Reading data from one hbase table and inserting data again into hbase table


#1

import org.apache.hadoop.hbase.{HBaseConfiguration, TableName}
import org.apache.hadoop.hbase.client.{Connection, ConnectionFactory, Put, Table}
import com.typesafe.config.{Config, ConfigFactory}
import org.apache.spark.sql.{Row, SparkSession}
import org.apache.hadoop.conf.Configuration
import org.apache.hadoop.fs.{FileSystem, Path}
import org.apache.hadoop.hbase.client.Put
import org.apache.hadoop.hbase.io.ImmutableBytesWritable
import org.apache.hadoop.hbase.mapreduce.TableInputFormat
import org.apache.hadoop.hbase.mapreduce.TableOutputFormat
import org.apache.hadoop.hbase.util.Bytes
import org.apache.log4j.Logger
import org.apache.spark.SparkConf
import org.apache.spark.SparkContext
import org.apache.spark.rdd.RDD.rddToPairRDDFunctions

object DerivedCMTSApp {

val logger: Logger = Logger.getLogger(getClass.getName)

def main(args: Array[String]) {
val sparkConf = new SparkConf().setAppName(“DerivedCMTS-W”)
val sc = new SparkContext(sparkConf)
val conf = HBaseConfiguration.create()
conf.set(“hbase.zookeeper.quorum”, “port.com”)
conf.set(“hbase.zookeeper.property.clientPort”, “2181”)
conf.set(TableInputFormat.INPUT_TABLE, “entity”)
conf.set(TableOutputFormat.OUTPUT_TABLE, “test:DerivedCMTS”)

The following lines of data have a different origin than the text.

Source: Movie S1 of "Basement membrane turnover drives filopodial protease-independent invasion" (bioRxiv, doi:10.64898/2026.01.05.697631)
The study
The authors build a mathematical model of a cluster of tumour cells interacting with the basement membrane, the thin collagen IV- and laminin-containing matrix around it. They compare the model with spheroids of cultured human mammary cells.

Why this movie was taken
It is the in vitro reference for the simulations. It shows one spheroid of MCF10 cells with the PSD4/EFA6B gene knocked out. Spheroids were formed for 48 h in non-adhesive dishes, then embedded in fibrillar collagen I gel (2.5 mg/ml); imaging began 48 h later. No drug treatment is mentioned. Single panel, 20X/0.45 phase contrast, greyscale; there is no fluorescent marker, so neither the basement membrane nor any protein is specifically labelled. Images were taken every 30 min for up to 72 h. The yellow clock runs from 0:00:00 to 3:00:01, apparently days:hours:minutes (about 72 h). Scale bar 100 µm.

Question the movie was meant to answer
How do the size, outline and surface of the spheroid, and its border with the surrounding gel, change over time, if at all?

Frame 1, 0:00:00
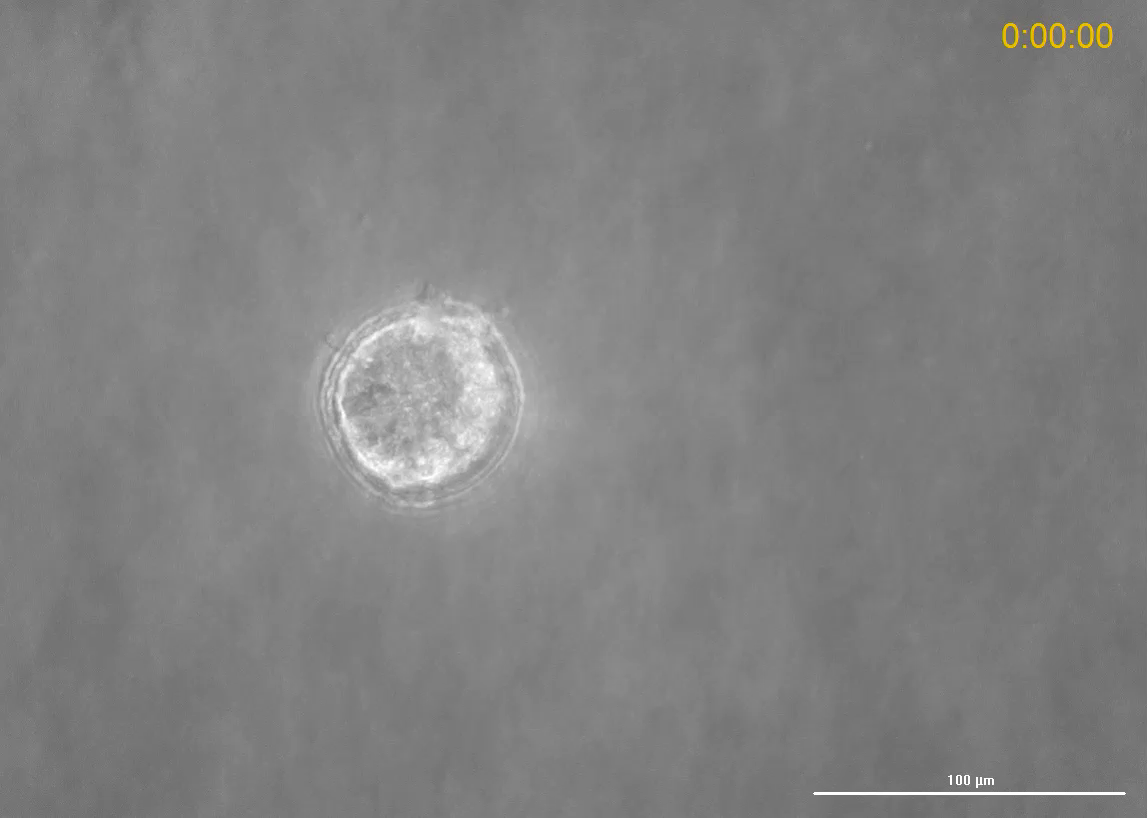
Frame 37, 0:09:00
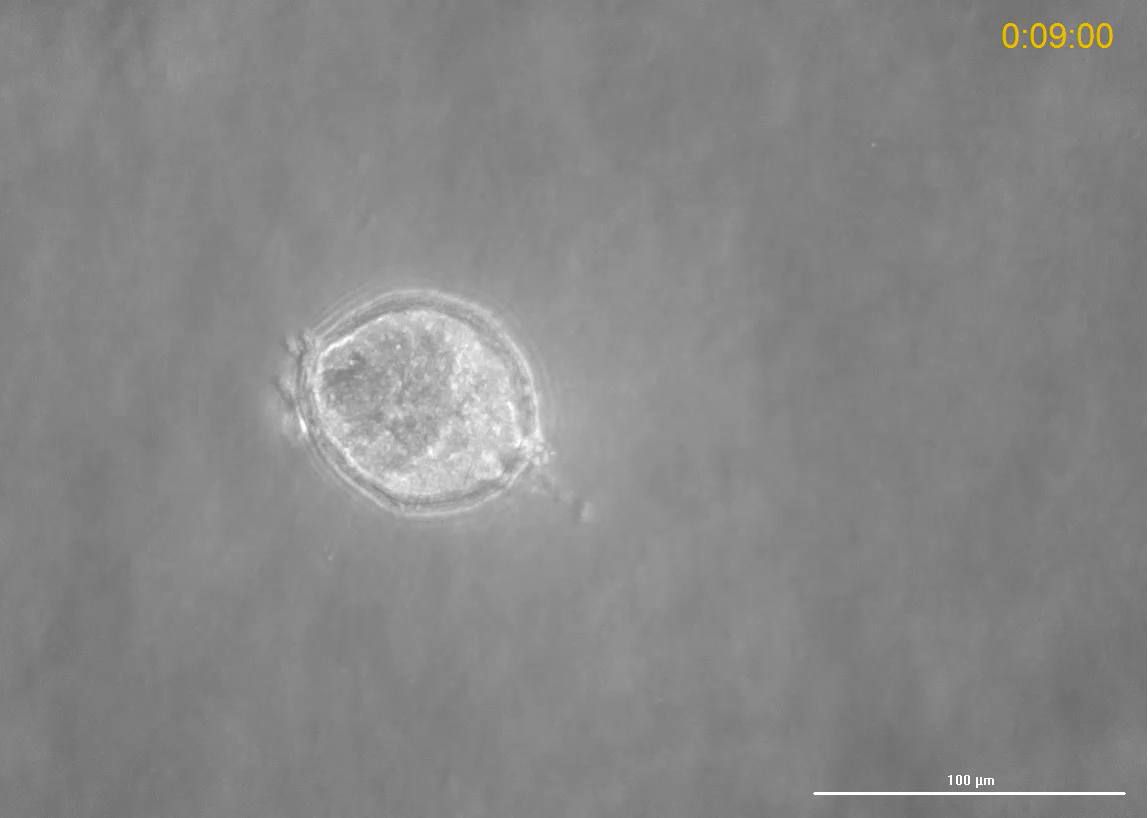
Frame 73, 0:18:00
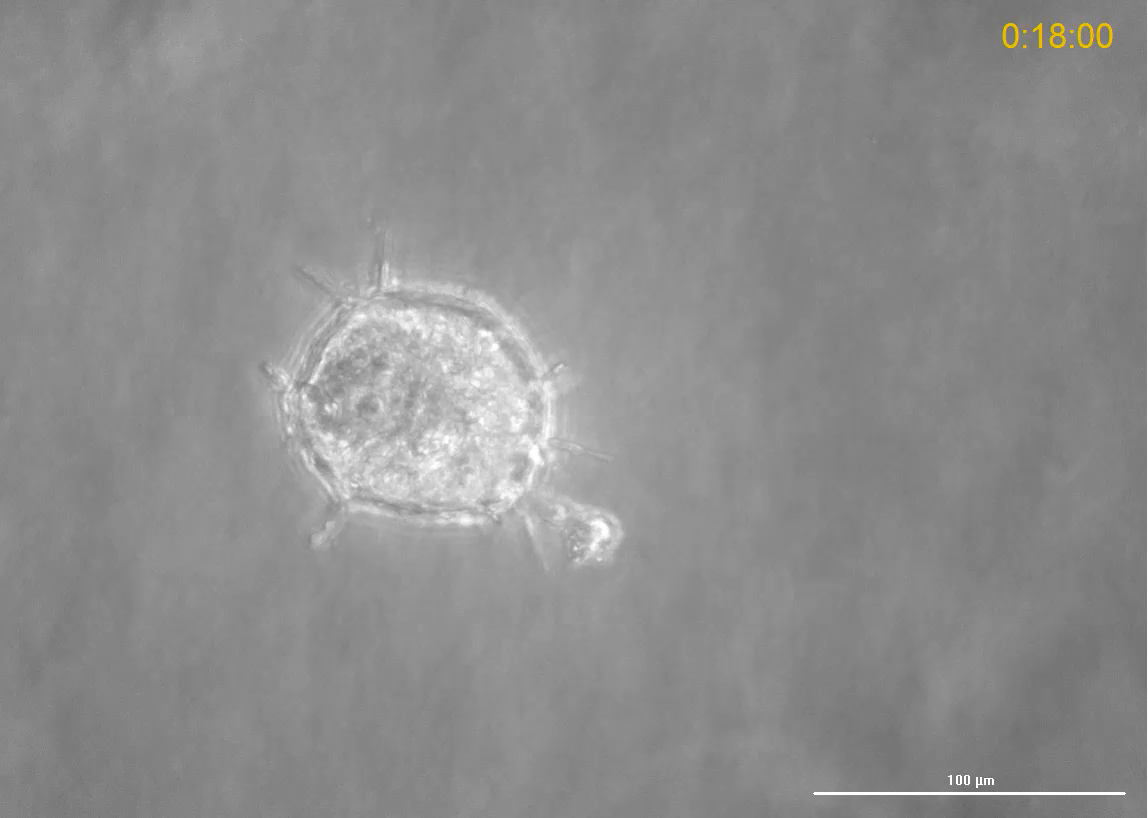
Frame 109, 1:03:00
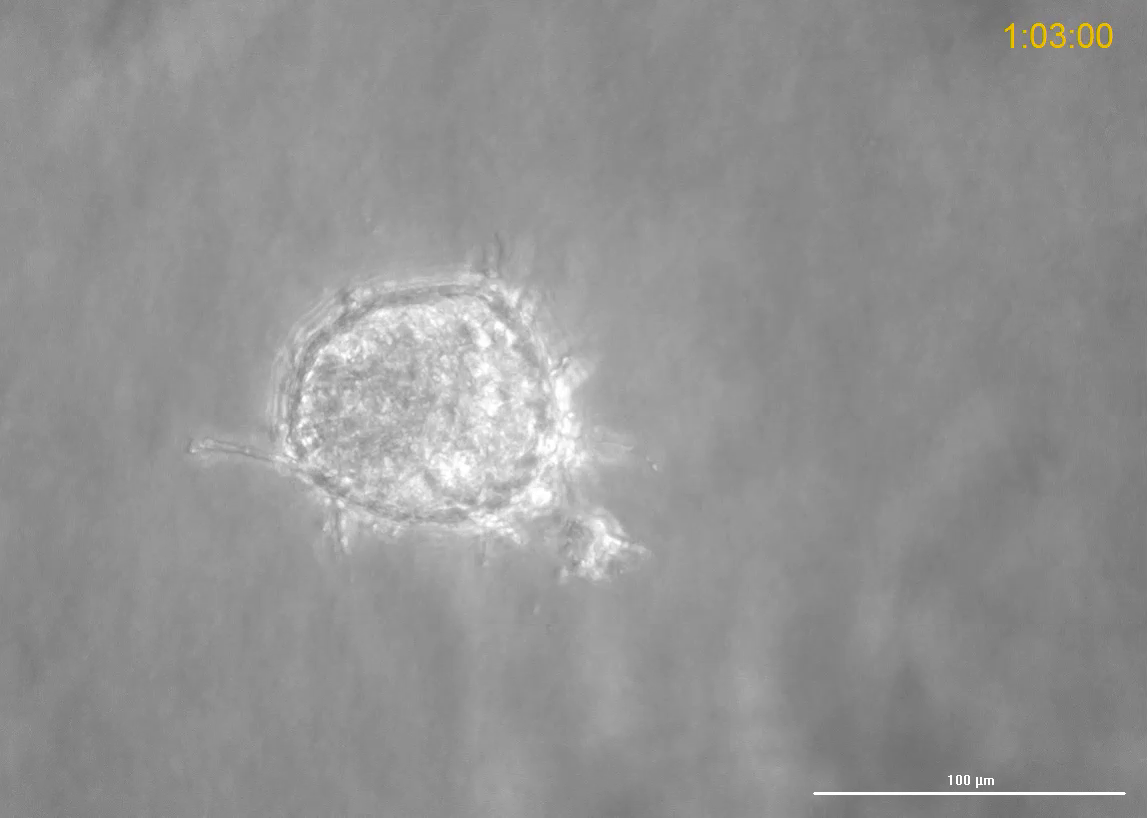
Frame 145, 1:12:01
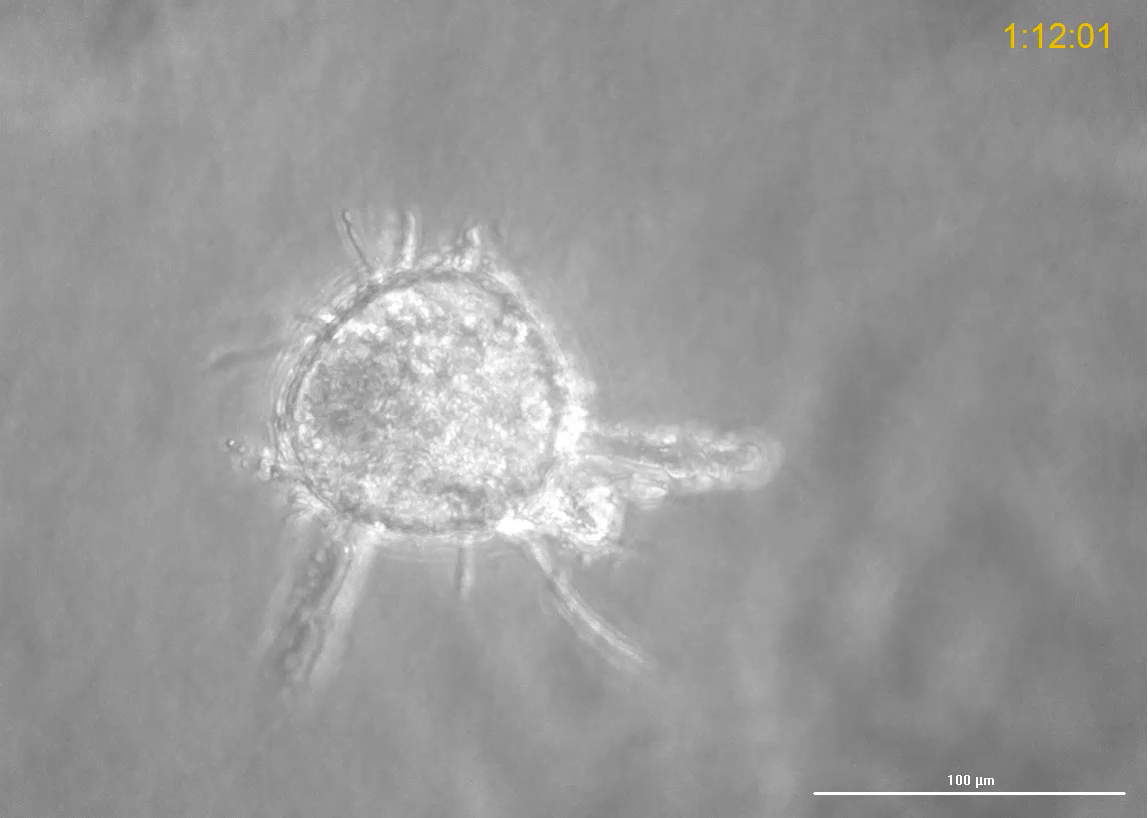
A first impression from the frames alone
The border tents to a point and smooths again within about 2 h, before any breach. Seen: at 6 h rim and cell mass are drawn together into a sharp corner with a small tuft at its apex. By 8 h the same stretch is nearly round again. No strand forms there at that time, unlike the outlet nearby, which stays deformed and opens later. Inference: early in the movie the boundary behaves as an elastic sheet pulled or pushed at one point and then released, so the spheroid may pass from reversible to irreversible deformation. That would be a direct test for a mechanical model of the basement membrane. Rotation carrying the corner out of view is an alternative.

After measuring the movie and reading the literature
Brief corner where a protrusion crosses the rim
In one mammary cell cluster, about six hours into the movie, a short protrusion appears outside the visible edge where the edge forms a corner; within about two hours it is gone and the edge looks round again at the same spot.

Tests that this claim would need and that could not be run come first: there is no membrane or actin label, no 3D stack, no force test and no faster sampling. Whether membrane opened, and why the rim returned, is untested. One event was measured, in one spheroid.

The corner is real, but it does not come before any crossing of the rim. Frames come in identical pairs, so there is one image per half hour. A small tuft emerges at the bottom of the rim at 5.5 h, is largest at 6-6.5 h and has gone by 7.5 h. The signal just outside the rim rises to 25.4 against a background of 1.85 with MAD 0.94, and stays at 90, 89 and 88 degrees while fading. That speaks against rotation in the image plane. Drift was corrected.

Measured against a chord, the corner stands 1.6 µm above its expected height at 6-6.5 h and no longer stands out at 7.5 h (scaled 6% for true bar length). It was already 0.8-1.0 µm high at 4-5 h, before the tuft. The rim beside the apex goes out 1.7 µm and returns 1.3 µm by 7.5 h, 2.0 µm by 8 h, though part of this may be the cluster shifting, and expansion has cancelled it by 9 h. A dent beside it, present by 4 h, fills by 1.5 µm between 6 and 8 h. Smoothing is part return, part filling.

 val outputConf = new Configuration(conf)
 outputConf.set("mapreduce.job.output.key.class", classOf[ImmutableBytesWritable].getName)
 outputConf.set("mapreduce.job.output.value.class", classOf[Put].getName)
 outputConf.set("mapreduce.job.outputformat.class", classOf[org.apache.hadoop.hbase.mapreduce.TableOutputFormat[Put]].getName)

 val hbaseRDD = sc.newAPIHadoopRDD(conf, classOf[TableInputFormat],
                classOf[org.apache.hadoop.hbase.io.ImmutableBytesWritable],
                classOf[org.apache.hadoop.hbase.client.Result])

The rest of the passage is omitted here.